Your instructions: Go through the data below and gather each line containing "Source".

Extracted data entries:
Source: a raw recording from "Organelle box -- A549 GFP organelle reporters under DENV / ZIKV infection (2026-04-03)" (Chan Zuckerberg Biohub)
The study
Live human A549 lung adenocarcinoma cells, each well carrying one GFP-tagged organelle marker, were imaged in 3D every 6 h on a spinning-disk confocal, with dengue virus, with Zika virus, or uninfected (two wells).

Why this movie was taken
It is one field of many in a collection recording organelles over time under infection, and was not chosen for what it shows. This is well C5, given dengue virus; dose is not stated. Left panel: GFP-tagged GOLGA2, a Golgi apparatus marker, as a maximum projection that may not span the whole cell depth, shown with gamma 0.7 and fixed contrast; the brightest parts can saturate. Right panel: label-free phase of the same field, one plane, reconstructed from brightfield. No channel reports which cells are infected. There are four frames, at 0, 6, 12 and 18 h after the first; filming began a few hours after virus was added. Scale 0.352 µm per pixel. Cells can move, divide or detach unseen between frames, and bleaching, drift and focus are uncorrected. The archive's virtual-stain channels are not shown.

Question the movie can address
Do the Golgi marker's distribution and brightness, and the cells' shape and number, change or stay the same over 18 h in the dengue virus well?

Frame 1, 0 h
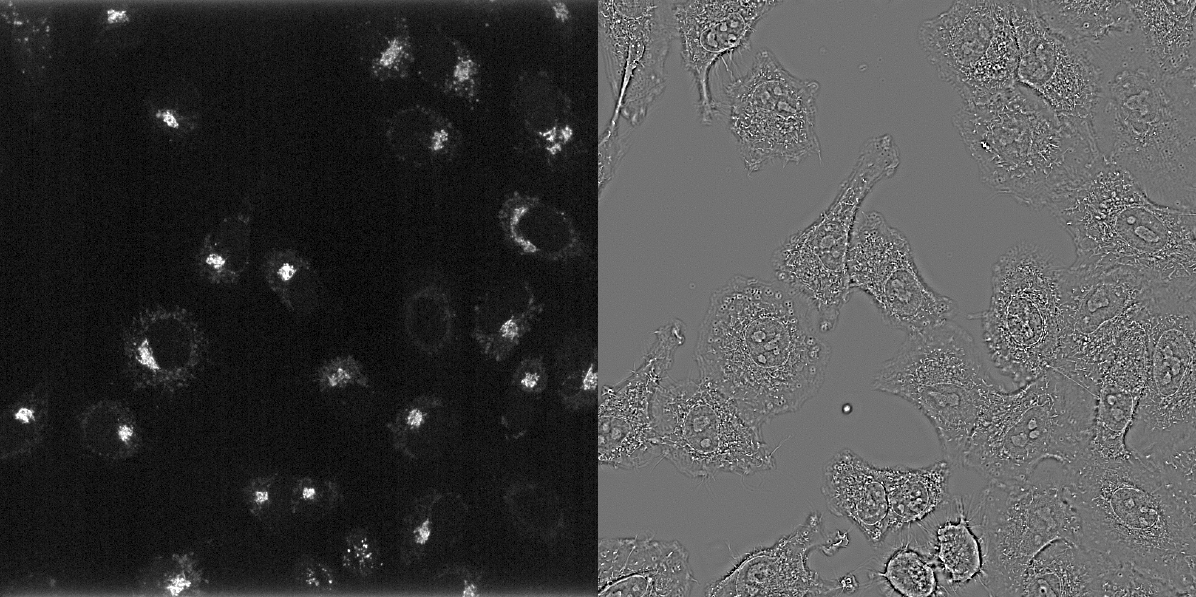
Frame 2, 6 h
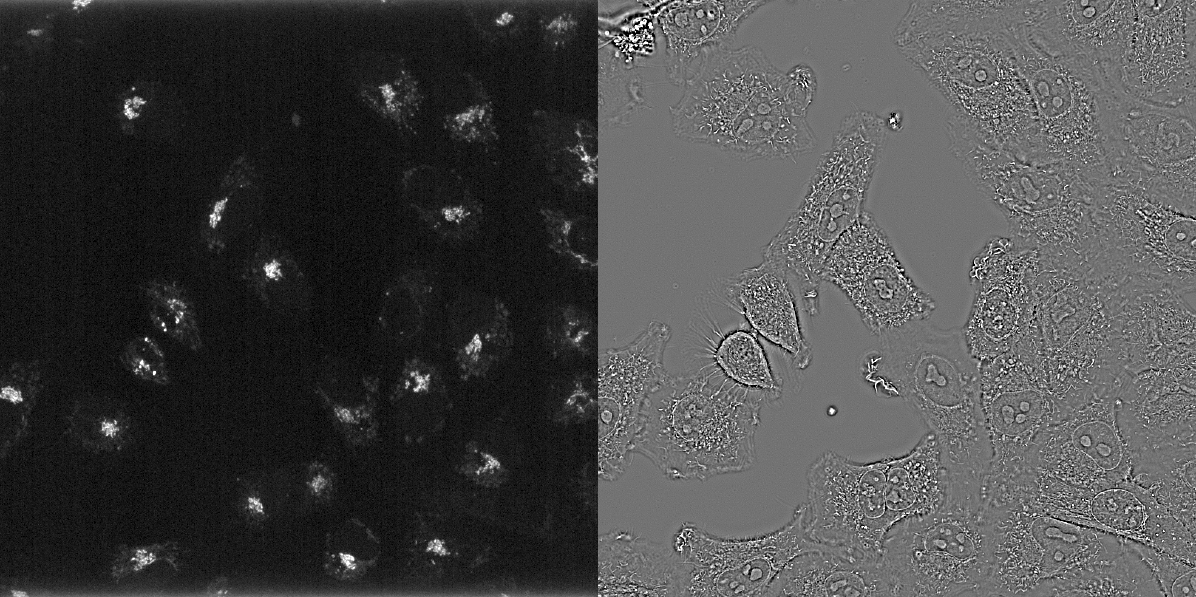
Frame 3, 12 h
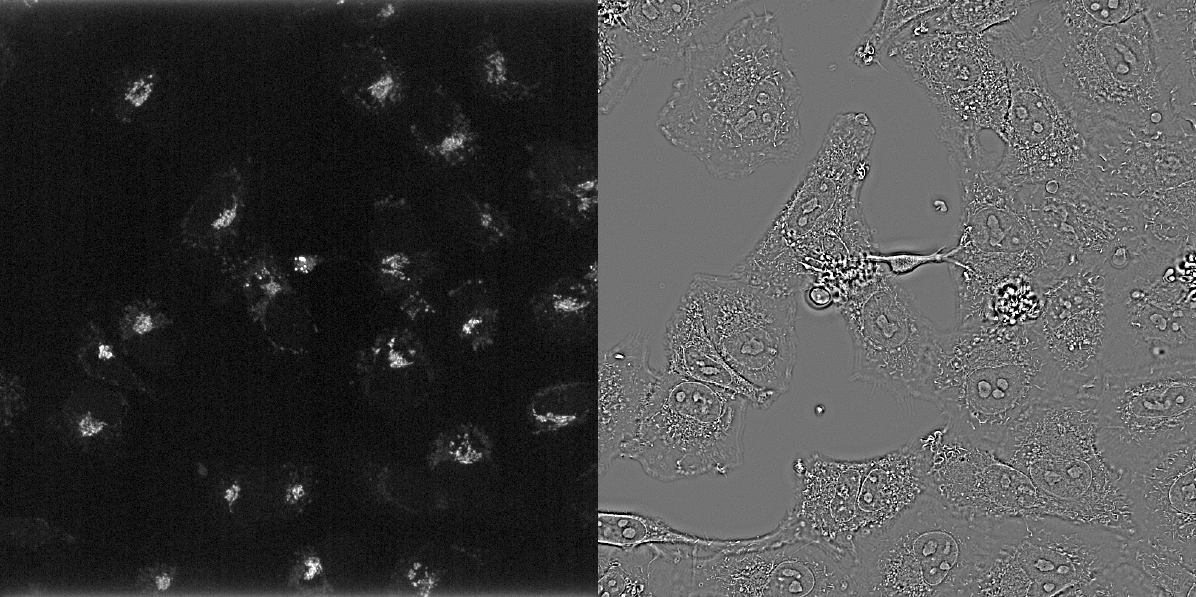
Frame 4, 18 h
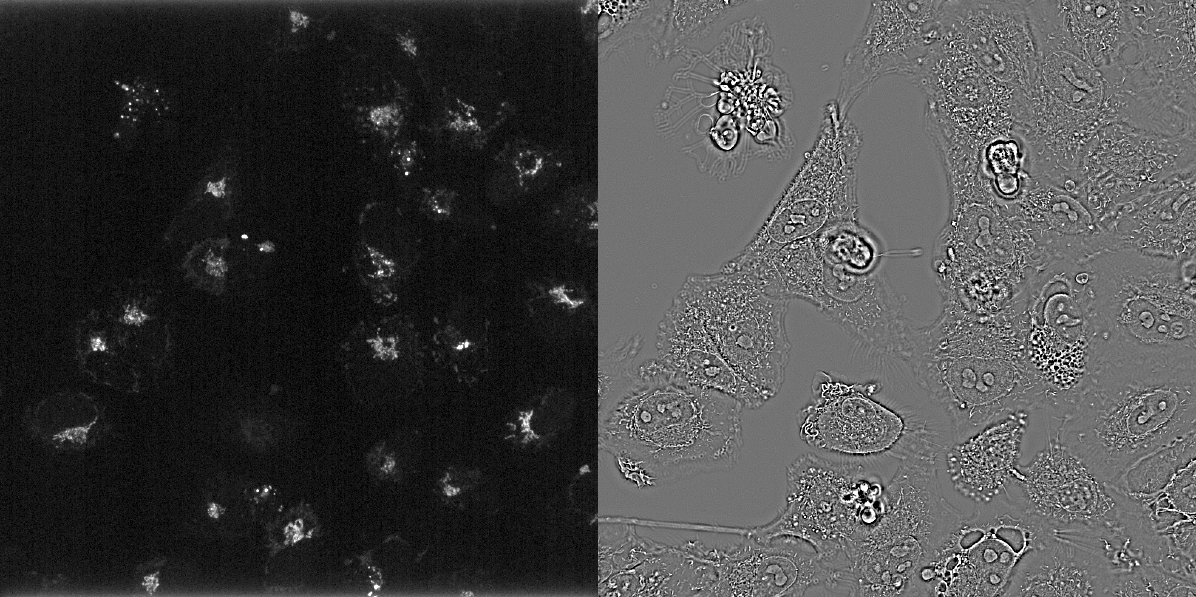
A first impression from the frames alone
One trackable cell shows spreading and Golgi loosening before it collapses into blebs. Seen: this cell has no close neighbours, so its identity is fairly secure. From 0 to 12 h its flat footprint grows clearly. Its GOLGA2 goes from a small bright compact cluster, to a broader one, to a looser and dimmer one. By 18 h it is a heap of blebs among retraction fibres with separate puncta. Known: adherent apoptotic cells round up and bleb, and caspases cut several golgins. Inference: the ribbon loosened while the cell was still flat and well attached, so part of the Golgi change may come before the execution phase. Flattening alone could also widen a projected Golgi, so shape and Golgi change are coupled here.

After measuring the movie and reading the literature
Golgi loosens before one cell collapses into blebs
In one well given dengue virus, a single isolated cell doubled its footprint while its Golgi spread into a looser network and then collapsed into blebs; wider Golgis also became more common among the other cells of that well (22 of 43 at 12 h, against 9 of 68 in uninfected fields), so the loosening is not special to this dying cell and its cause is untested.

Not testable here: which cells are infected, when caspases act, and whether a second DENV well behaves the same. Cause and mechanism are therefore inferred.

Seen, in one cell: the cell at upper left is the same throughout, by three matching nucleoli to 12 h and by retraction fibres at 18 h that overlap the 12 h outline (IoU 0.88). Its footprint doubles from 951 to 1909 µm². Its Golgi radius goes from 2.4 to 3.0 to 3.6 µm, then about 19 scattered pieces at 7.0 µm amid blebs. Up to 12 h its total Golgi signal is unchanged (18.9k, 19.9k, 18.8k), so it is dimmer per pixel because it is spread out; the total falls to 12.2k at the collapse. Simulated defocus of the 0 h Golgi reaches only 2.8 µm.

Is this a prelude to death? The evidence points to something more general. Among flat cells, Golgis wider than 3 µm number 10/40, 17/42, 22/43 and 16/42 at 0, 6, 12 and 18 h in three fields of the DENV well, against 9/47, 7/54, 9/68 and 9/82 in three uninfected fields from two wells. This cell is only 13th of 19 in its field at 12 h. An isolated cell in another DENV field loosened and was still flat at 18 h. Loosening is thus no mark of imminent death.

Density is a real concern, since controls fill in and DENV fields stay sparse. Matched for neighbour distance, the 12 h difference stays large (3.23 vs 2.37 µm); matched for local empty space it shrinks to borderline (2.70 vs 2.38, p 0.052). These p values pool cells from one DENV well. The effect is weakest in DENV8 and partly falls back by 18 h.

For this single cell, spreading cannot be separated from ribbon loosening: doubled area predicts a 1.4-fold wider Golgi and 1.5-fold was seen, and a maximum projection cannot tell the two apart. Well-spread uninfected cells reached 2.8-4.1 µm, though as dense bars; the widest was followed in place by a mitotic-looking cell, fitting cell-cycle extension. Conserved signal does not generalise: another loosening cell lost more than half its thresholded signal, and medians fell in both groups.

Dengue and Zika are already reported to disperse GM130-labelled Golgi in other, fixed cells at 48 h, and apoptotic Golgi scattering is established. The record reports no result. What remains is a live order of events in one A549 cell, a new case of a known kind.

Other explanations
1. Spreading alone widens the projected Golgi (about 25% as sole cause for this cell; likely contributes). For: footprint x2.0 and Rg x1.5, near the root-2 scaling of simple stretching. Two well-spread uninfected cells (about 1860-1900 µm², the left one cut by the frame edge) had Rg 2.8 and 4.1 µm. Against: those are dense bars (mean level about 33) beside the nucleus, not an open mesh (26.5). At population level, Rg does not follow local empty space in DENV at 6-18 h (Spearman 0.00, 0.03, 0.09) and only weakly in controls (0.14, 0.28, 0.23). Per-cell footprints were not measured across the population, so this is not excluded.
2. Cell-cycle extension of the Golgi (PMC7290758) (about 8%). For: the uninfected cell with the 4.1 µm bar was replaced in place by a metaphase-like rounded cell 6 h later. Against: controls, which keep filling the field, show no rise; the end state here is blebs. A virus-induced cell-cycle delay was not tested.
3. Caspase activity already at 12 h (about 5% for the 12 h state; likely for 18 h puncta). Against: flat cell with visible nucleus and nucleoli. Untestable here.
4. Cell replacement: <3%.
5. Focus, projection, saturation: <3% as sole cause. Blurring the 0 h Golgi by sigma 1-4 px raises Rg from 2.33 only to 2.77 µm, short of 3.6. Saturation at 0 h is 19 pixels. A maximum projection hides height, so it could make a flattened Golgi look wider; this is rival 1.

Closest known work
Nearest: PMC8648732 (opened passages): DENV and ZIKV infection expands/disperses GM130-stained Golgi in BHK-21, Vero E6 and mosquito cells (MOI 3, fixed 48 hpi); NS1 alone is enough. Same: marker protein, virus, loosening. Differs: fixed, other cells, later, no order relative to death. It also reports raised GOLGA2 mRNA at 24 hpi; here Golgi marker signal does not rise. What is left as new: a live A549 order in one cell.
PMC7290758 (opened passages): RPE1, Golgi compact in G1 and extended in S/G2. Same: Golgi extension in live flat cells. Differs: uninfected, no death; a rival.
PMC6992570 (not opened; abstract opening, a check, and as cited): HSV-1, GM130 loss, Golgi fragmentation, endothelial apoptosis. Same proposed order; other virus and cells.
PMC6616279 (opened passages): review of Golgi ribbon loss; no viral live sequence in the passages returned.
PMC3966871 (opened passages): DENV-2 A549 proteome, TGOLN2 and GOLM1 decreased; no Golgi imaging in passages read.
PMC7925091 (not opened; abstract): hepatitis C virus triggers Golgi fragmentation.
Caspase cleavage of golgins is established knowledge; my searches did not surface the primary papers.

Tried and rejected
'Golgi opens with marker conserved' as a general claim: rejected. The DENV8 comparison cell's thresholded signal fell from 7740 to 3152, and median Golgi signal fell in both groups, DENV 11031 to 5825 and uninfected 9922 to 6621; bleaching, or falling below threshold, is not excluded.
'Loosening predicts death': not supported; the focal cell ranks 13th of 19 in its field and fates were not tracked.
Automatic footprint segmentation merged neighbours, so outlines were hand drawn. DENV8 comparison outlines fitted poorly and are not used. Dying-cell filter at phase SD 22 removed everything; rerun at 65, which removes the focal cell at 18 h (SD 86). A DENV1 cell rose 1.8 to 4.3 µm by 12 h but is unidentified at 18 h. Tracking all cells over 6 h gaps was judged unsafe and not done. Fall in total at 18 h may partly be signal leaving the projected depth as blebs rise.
==
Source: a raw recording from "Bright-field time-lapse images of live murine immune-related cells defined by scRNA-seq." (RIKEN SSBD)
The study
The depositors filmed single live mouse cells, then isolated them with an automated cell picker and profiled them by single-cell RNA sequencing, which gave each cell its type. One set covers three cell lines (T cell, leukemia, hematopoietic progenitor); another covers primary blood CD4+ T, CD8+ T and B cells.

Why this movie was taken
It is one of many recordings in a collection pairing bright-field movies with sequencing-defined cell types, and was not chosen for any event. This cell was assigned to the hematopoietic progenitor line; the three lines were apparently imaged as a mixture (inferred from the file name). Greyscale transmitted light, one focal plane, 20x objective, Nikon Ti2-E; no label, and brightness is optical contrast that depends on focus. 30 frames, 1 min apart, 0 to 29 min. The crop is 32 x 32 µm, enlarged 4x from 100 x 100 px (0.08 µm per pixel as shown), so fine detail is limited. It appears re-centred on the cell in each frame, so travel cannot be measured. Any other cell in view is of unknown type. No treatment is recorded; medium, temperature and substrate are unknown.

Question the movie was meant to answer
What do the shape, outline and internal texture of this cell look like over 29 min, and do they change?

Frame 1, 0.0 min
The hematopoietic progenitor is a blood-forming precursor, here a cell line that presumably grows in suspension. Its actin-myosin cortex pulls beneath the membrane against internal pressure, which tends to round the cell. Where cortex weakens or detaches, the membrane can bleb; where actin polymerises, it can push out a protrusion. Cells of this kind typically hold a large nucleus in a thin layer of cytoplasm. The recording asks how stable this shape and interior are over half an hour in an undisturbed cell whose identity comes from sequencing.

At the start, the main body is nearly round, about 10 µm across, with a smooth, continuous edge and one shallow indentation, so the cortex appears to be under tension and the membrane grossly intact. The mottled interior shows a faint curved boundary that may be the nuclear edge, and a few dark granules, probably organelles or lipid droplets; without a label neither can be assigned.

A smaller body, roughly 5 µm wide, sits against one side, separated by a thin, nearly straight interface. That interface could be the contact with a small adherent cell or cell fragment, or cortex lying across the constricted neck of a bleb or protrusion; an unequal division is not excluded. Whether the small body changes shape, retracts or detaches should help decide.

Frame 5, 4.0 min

Solution:
Source: a raw recording from "Organelle box -- A549 GFP organelle reporters under DENV / ZIKV infection (2026-04-03)" (Chan Zuckerberg Biohub)
Source: a raw recording from "Bright-field time-lapse images of live murine immune-related cells defined by scRNA-seq." (RIKEN SSBD)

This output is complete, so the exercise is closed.